Jeso Carneiro

Advogados criticam aumento de pena máxima no Brasil para 40 anos de prisão

Advogados criticam aumento de pena máxima no Brasil para 40 anos de prisão
Alexandre, Isaac, Celso e Joaquim: críticas

A lei 13.964/2019, sancionada nesta terça-feira (24) pelo presidente Jair Bolsonaro, tem sido recebida com críticas por advogados no Pará. A medida aumentou de 30 para 40 anos a pena máxima de prisão no Brasil.

O Blog do Jeso coletou a opinão de 4 advogados que militam no estado sobre a nova lei, incluída no chamado pacote anticrimes.

Alexandre Paiva, advogado com atuação principalmente em Belém.

 

“O aumento do tempo máximo de cumprimento de pena, representa na verdade, a filosofia punitivista do atual governo. É uma medida que joga para a plateia, haja vista que o percentual de apenados que cumprirão tal reprimenda é ínfimo. De igual modo a medida é fictícia, pois o mero aumento no cumprimento não inibirá o delinquente da prática de crimes. O combate a violência começa com políticas públicas efetivas, melhorias educacionais e sociais e não combatendo o efeito ao invés da causa”.

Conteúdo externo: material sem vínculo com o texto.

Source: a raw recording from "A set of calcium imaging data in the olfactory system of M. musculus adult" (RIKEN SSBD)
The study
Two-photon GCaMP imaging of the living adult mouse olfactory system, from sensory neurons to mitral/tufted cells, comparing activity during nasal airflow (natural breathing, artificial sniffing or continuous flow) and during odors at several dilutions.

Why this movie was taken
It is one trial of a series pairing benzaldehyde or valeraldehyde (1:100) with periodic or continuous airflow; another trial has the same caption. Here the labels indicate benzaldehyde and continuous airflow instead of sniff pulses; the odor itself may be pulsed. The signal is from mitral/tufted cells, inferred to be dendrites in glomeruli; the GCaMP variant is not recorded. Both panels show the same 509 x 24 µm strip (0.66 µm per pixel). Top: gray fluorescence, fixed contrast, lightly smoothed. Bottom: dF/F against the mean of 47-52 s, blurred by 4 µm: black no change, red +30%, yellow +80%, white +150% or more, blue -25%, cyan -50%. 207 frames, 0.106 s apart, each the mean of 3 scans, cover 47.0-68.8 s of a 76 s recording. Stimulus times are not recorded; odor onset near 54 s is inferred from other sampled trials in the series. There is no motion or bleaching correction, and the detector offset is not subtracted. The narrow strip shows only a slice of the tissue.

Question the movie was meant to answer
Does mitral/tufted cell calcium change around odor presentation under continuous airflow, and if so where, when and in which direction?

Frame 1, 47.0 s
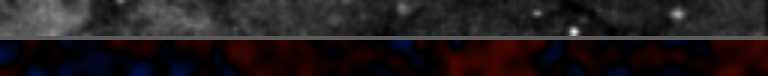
Mitral and tufted cells are the output neurons of the olfactory bulb. Each normally sends one apical dendrite into a single glomerulus, where its tuft receives glutamate from sensory axons sharing one odorant receptor, while periglomerular and short-axon cells inhibit or gate that input. Spikes and synaptic drive let calcium into the dendrites, and GCaMP reports it as brighter fluorescence; a fall below baseline would suggest that inhibition has cut tonic firing. Sniffing normally delivers odor in pulses, and airflow alone can drive some sensory neurons mechanically. Continuous flow removes the sniff rhythm, so this trial asks whether benzaldehyde still excites or suppresses these cells.

The cells are now in their pre-odor state, presumably with air already flowing. Diffuse fluorescence, strongest at one end of the strip, probably comes from dendritic tufts packed into glomerular neuropil, and the darker gaps may be glomerular borders or vessels. The few compact bright spots toward the other end could be dendrites cut in cross-section, small cell bodies or autofluorescent granules. Calcium sits near its baseline mean, with only weak patches above and below it. One frame cannot separate ongoing spontaneous activity from detector noise or slight tissue movement, and no glomerulus-sized response stands out.

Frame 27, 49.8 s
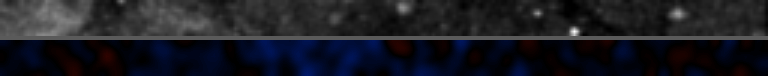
The mitral and tufted cells remain at baseline: over these 2.8 s no glomerulus settles into a higher or lower calcium level. Averaged over a whole territory, rises and dips stay within about 5%, and they swap places from one moment to the next. The mid-strip neuropil, for instance, goes from slightly above its mean to below it, briefly back above near 49.2 s and below again now, so the present dip is not sustained inhibition.

Some patches span tens of micrometres, broader than the smoothing, so part of this flicker could be shared subthreshold drive or irregular firing among tufts of one glomerulus. Different territories flicker largely independently, which argues against breathing or airflow moving or driving the whole strip together; photon noise weighs most in the dim tissue. The compact bright spots hold their position and show no clear transients. This flicker sets the bar: an odor response must be stronger, last longer, or stay tied to one glomerulus.

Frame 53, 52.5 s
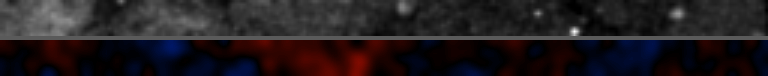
The mitral and tufted cells still show no sustained response, but the mid-strip neuropil has just produced the strongest coherent rise so far. It wavered within a few percent of its mean from about 50.2 to 51.6 s, slipped slightly below at 52.1 s, and now sits above baseline across most of one glomerulus-sized territory. The rise is small, about +7% on average and at most about +15% in its brightest patch. Tufts sharing that glomerulus may have fired together, spontaneously or driven by the airflow, but a swing this size barely clears the earlier flicker.

The rise precedes the inferred odor onset near 54 s, so it should not be called a benzaldehyde response unless that estimate is late. A brief shift in depth could mimic it, although the other territories do not move with it and the compact spots stay in place. Persistence in the mid-strip neuropil would be the telling sign.

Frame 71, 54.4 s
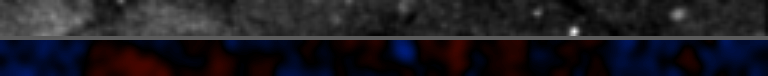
The mitral and tufted cells still show no clear odor response as the inferred benzaldehyde onset near 54 s passes. The mid-strip rise did outlast a single moment: it reached about +8% at 52.6 s, faded by 53.0 s, returned at about +7% between 53.6 and 53.8 s and was gone again by 54.1 s. Recurrence in one territory makes random photon noise less likely. Tufts sharing a glomerulus may be firing in brief spontaneous or airflow-driven bursts, though the size stays close to the flicker elsewhere.

The bright neuropil at one end has stayed about 3-6% below its mean since about 53.5 s, while its neighbour swung from about -7% at 54.2 s to slightly above baseline now. Weak inhibition of tonic firing is possible, but the dip began before the inferred onset and is hardly larger than earlier flicker. One compact spot near mid-strip has just dimmed for a single moment while the brightest spots keep their intensity, so a general shift in depth is unlikely.

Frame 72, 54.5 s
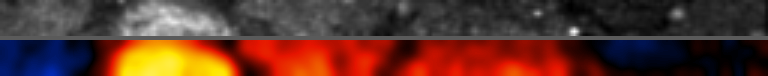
The mitral and tufted cells are now strongly excited, probably by benzaldehyde reaching the nose. Within about 0.1 s, dendritic tufts next to the end neuropil jump from near baseline to roughly +80-100% across about 80 µm, the size of one glomerulus. Its rounded edge now stands out even in raw fluorescence. Two neighbouring mid-strip territories rise together by about 20-45%, separated from it and from each other by weaker bands that are probably glomerular borders.

Such a sharp, shared onset fits synchronous sensory-axon glutamate release, probably amplified by external tufted cells, driving spikes into the tufts. All three are still on the rising edge, so the unequal levels may rank their latency rather than their sensitivity to the odor. The end neuropil dips to about -8%, barely beyond its level just beforehand, so new inhibition is not yet shown. The bright compact spots keep their positions, making tissue movement an unlikely cause. The timing fits the inferred onset near 54 s plus a short delivery delay.

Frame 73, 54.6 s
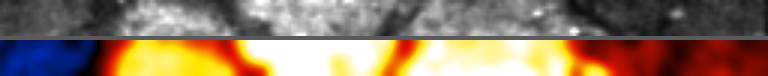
The mitral and tufted cells of the two mid-strip glomeruli surge within about 0.1 s, from roughly +20-30% to around or above +150%. The first glomerulus to respond barely rises further, reaching about +90%. It leads the other two by about 0.1 s yet ends up weaker: it may receive input sooner but reach its limit sooner, through depressing transmitter release or fast periglomerular inhibition, while the later two gather sensory drive and perhaps tuft-to-tuft excitation.

Dark oblique bands now separate the bright tufts in raw fluorescence too, supporting glomerular borders with input kept within each unit. A small patch just past the last border also lights up, probably the edge of another glomerulus. The far tissue rises by about 15%, which could be slight drive or out-of-focus light. The end neuropil deepens to about -12% as its neighbours peak, so lateral inhibition is possible but unproven.

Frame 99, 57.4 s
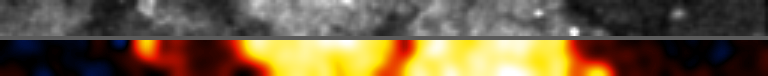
The mitral and tufted cells follow a regular 0.6 s rhythm, each glomerulus in its own way. Since 54.5 s the two mid-strip glomeruli have peaked near or above +150% five times, at about 54.8, 55.4, 56.0, 56.6 and 57.2 s, falling to about +50-75% between peaks. Nothing comparable preceded the odor, so resting breath alone is a poor explanation; odor arriving in pulses, with each pulse releasing a fresh volley from the sensory axons, fits best.

The first glomerulus joins every cycle and leads its neighbours by about 0.1 s, but its peaks shrink from about +90 to +50% and by 55.7 s it drops nearly to baseline between them. Transmitter depression, receptor adaptation or growing periglomerular inhibition could explain this. A compact structure at its edge instead ratchets upward as its troughs rise, probably a soma or dendrite that sums successive volleys.

The far tissue peaks near +40% on the first pulse and about half that or less later. The end neuropil falls to about -20% at onset, holds until about 55.5 s, then dips by 12-14% at each shared peak and returns to baseline between them. It is at baseline now only because this moment follows a peak. Such locking supports inhibition recruited by each volley.

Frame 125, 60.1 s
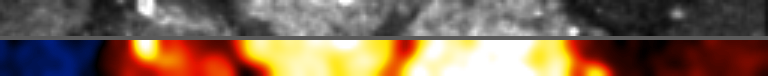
The mitral and tufted cells keep pulsing together every 0.6 s. The two mid-strip glomeruli climb to around +150% at about 57.8, 58.4, 59.0 and 59.6 s and are doing so again now. Between peaks the nearer one falls to about +45% while its partner stays near +80-90%, a rising floor that suggests calcium entry outlasting each volley there. Their peaks hardly weaken over the train. The first glomerulus also fires on every pulse, but only to about +40-50%, and it dips just below baseline in each gap. Its drive is weakened and gated pulse by pulse, not exhausted.

The end neuropil does the opposite, dipping by about 10% at each shared peak and now overshooting to about +10% in each gap. The pattern fits volley-locked suppression, perhaps through short-axon or periglomerular cells, followed by rebound or by recovery of tonic drive. A shared pulse could also time excitation and suppression separately.

The compact structure at the first glomerulus's edge keeps building, from about +50% in its troughs to +100%, while the surrounding tuft falls to baseline each time. It is probably a soma or dendrite with slower calcium clearance that sums across pulses.

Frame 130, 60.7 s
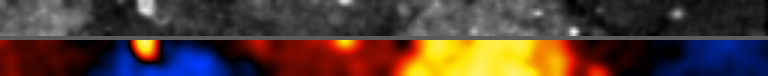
The mitral and tufted cells come down from their tenth pulse, each glomerulus on its own schedule. The first glomerulus, which led at odor onset, is already declining at 60.2 s while the nearer mid-strip glomerulus still climbs to about +145%. It crosses baseline by about 60.4 s and sinks to about -15 to -20%, past the -5% floor of its earlier gaps. The nearer mid-strip glomerulus then falls to about +20%, also below its usual floor near +45%, whereas its partner stops at about +75-85%.

The nearer glomerulus loses most of its signal with a time constant near 0.2 s, so the indicator follows falling calcium quickly. Fading calcium can explain a return to baseline, but the undershoot suggests that inhibition, or loss of tonic drive, cuts firing below its pre-odor level. The far tissue also dips, to about -10%. The end neuropil instead rises from about -10% to +10%, probably released from suppression, and stays up for several frames.

The compact structure beside the first glomerulus, and another at the nearer mid-strip one, stay high as their tufts fall, fitting slower calcium clearance or separate drive.

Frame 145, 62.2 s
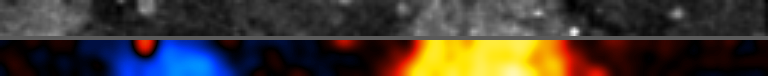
The mitral and tufted cells have stopped pulsing: no eleventh peak comes when one is due near 60.8 s, so the train of ten pulses, about 6 s, has probably ended with the odor. The glomeruli now settle into opposite, lasting states. The farther mid-strip glomerulus first falls with the last pulse to about +75%, then climbs back to almost +100% by 61.0 s and eases only to about +85%. The nearer one drops to baseline by 61.0 s and stays there. Rising calcium after the last pulse cannot be slow indicator decay, so calcium entry resumes or continues in its partner. Lingering odor, slow receptor deactivation or recurrent tuft excitation could supply it.

The first glomerulus deepens to about -30 to -35%, without rebounding. Such suppression fits persistent inhibition, or adapted sensory axons no longer providing tonic, perhaps airflow-driven, input.

The two compact structures fade smoothly, to about +30% and +15%, favouring slow calcium clearance over separate ongoing drive. The end neuropil and far tissue return close to baseline, so strong suppression is now local to one glomerulus of this strip.

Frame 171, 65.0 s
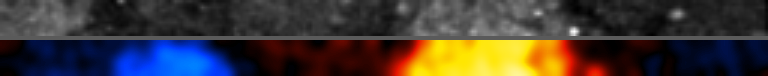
The mitral and tufted cells hold their opposite post-pulse states for another 2.8 s. The farther mid-strip glomerulus stays near +80%, dipping briefly to about +70% at 64.4 s, and eases slightly across its whole width. A patch toward its outer edge remains its weakest part, near +60%. The first glomerulus remains around -30 to -35% with no clear recovery. The nearer mid-strip glomerulus, end neuropil and far tissue only flicker around baseline.

The compact structure beside the first glomerulus provides an internal comparison: it fades smoothly to baseline by about 63.3 s, with a time constant near 1.5 s, as does the weaker one at the nearer mid-strip glomerulus. This fits calcium clearance after their drive has ended. A plateau outlasting that decay strengthens the case for continued calcium entry, probably from lingering receptor-neuron input or persistent tuft excitation.

The stable suppression likewise suggests a lasting block or loss of tonic input rather than brief feedback inhibition. A uniform change in airflow drive alone would not readily produce both signs, unless these glomeruli depend on it differently.

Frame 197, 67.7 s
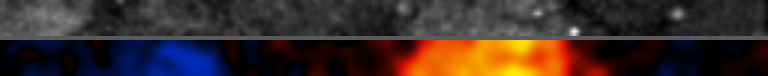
The mitral and tufted cells begin relaxing from both lasting states without reaching their pre-odor level. The first glomerulus recovers from about -30% to -15%, mostly between 65.9 and 66.8 s. This shows that its suppression wears off over seconds, and it argues against bleaching or permanent depth drift as the cause. Fading inhibition, or sensory axons regaining tonic release after adaptation, could explain it.

The farther mid-strip glomerulus eases from about +80% to +55%, with a brief partial rebound to almost +70% at 66.8 s. A narrow band within it stays brightest, but the band and its flanks fall by similar proportions, so the tufts probably share one waning drive at different strengths.

Both changes would fit clearance of lingering odor. A simple link in which the active glomerulus inhibits the first is less convincing, because suppression lifts even as that glomerulus briefly rebounds. The nearer mid-strip glomerulus, end neuropil and far tissue still flicker around baseline.

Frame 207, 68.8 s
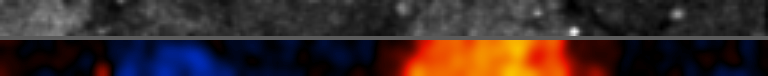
The mitral and tufted cells end the movie still displaced from rest in two glomeruli. The farther mid-strip glomerulus wavers around +53-62% until 68.3 s, then sits near +50%, so calcium entry is probably waning slowly. Its narrow band stays highest while a patch toward the outer edge sits near +40%, a stable pattern that suggests tufts of different cells within one glomerulus retain different drive or clearance.

The first glomerulus stays near -15%. It lifts to about -7% for a single moment at 68.3 s and is back near -14% by 68.6 s, so its recovery has slowed rather than continued steadily. Residual inhibition or still-reduced tonic sensory input could explain this. The other territories only flicker.

For this trial, then, mitral/tufted calcium changes sharply under the labelled continuous airflow, in both directions. Ten pulse-locked responses span about 6 s, and glomerulus-specific effects of both signs outlast the final pulse by over 8 s. The pulses probably track odor delivery, but stimulus times are not recorded and no odor-free trial is at hand, so benzaldehyde remains the probable rather than proven cause.

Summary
Mitral and tufted cells gather receptor-specific sensory input through dendritic tufts in glomeruli, where local inhibitory cells shape it. GCaMP reports the resulting calcium. From 47.0 to 54.4 s the cells stayed near baseline, with weak mid-strip rises of under 10%. At 54.5 s, probably as benzaldehyde arrived, one glomerulus jumped to about +80%; about 0.1 s later its two mid-strip neighbours surged to +150% or more. These glomeruli then fired ten pulses, one every 0.6 s until 60.2 s. The mid-strip pair kept strong peaks, while the first glomerulus shrank from about +90 to +40%. The end neuropil fell to about -20% at onset, then dipped 10-14% at each peak and recovered between them. When the pulses stopped the system split. The first glomerulus sank to about -30 to -35%, the nearer mid-strip one returned to baseline by 61.0 s, and the farther one climbed back to almost +100%. Both lasting states eased without resolving: at 68.8 s the farther glomerulus was near +50% and the first near -15%. Sustained calcium entry and prolonged inhibition, or loss of tonic input, are the likely causes.

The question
Largely answered for where, when and in which direction. Mitral/tufted calcium clearly changes under the labelled continuous airflow, in both directions and by glomerulus. The 54.4, 54.5 and 54.6 s frames show the abrupt onset; from then to 60.2 s the response repeats every 0.6 s; 62.2 s shows one glomerulus excited beside a suppressed one; 68.8 s shows both effects persisting. The repeat benzaldehyde trial reproduces the ten pulses, the end-neuropil dips and both after-effects. A valeraldehyde trial under the same airflow label instead strongly excites the end neuropil and far tissue and only weakly drives the mid-strip pair, so movement or airflow alone cannot explain the pattern. The rhythm is absent before and after the response here, unlike in the periodic-airflow trial, where the end neuropil oscillates throughout; this favours pulsed odor delivery over breathing. The cause is still inferred: stimulus times are unrecorded and there is no odor-free trial. Percentages are approximate because detector offset remains, peaks above +150% are clipped, and the strip samples only part of each glomerulus.

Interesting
1. The first glomerulus leads every pulse, weakens, then switches to suppression lasting at least 8 s. The repeat shows the same, but valeraldehyde, which excites it equally at first, leaves no such undershoot, so its own initial excitation is not sufficient. In the periodic-airflow benzaldehyde trial it is only briefly excited and then suppressed during the odor. Persistent inhibition or adapted sensory axons could explain this; basal glomerular activity depends partly on airflow-driven sensory firing (PMC13116878). I am confident of the reversal, unsure of the cause. Test: image sensory-axon calcium or glutamate alongside the tufts, then block GABA receptors locally.

2. The farther mid-strip glomerulus re-rises after the last pulse while its neighbour decays with a time constant near 0.2 s, so slow indicator decay cannot sustain it. Lingering odor or recurrent tuft excitation could. I am confident that calcium entry continues. Test: measure odor at the nose with a photoionization detector, vary pulse length, and compare axon and tuft signals.

3. The end neuropil is suppressed in step with every excitatory pulse and overshoots in the later gaps. Short-axon cells, which reach many glomeruli and release GABA (PMC7304284), are candidates; reduced sensory input is another. I am confident of the antiphase rhythm, less so of its circuit. Test: record valve timing and respiration, compare constant with pulsed odor, and silence short-axon cells.

Isaac Lisboa, advogado com banca sediada em Santarém:

“Historicamente, toda vez que se buscou reduzir a criminalidade com aumento das penas, o resultado foi a frustração. O que reduz a criminalidade é a implementação de políticas públicas inclusivas, que vise dar condições sociais que respeite a dignidade, com acesso à educação que promova a oportunidade a todos. Associado a isso, sem dúvida, está a atuação estatal eficaz na solução do crime. O recrudescimento penal representa a política carcerária adotada por esse governo, que não sente vergonha em afirmar que nem todos seres humanos têm direitos humanos. Infelizmente, tal recrudescimento culmina na triste verdade que dificilmente alguém conseguirá sobreviver por 40 anos em um presídio brasileiro”.


Joaquim Freitas Neto, advogado com atuação em Altamira e entorno:

“Trata-se de uma lei inconstitucional. A Constituição declara expressamente no artigo 5º o limite de 30 anos. Esse dispositivo do pacote anticrime vai ser objeto de ação de inconstitucionalidade logo logo. É só aguardar”.


Celso Furtado, advogado com atuação, principalmente, em Santarém:

“Como não temos condenação perpétua, 40 anos será viável para crimes hediondos com requintes de crueldade. Como advogado com atuação na área criminal, vejo com reserva essa lei, pois vai depender de condenação mínima até o máximo, para cada crime. A progressão de regime vai ter que ser revista também para o tempo de cumprimento da pena imposta. Para essa questão de 40 anos vai depender de como será aplicada do tempo mínimo ao tempo máximo. Mexer agora não sou favorável. Tem que haver estudo profundo para que possa mudar a regra”.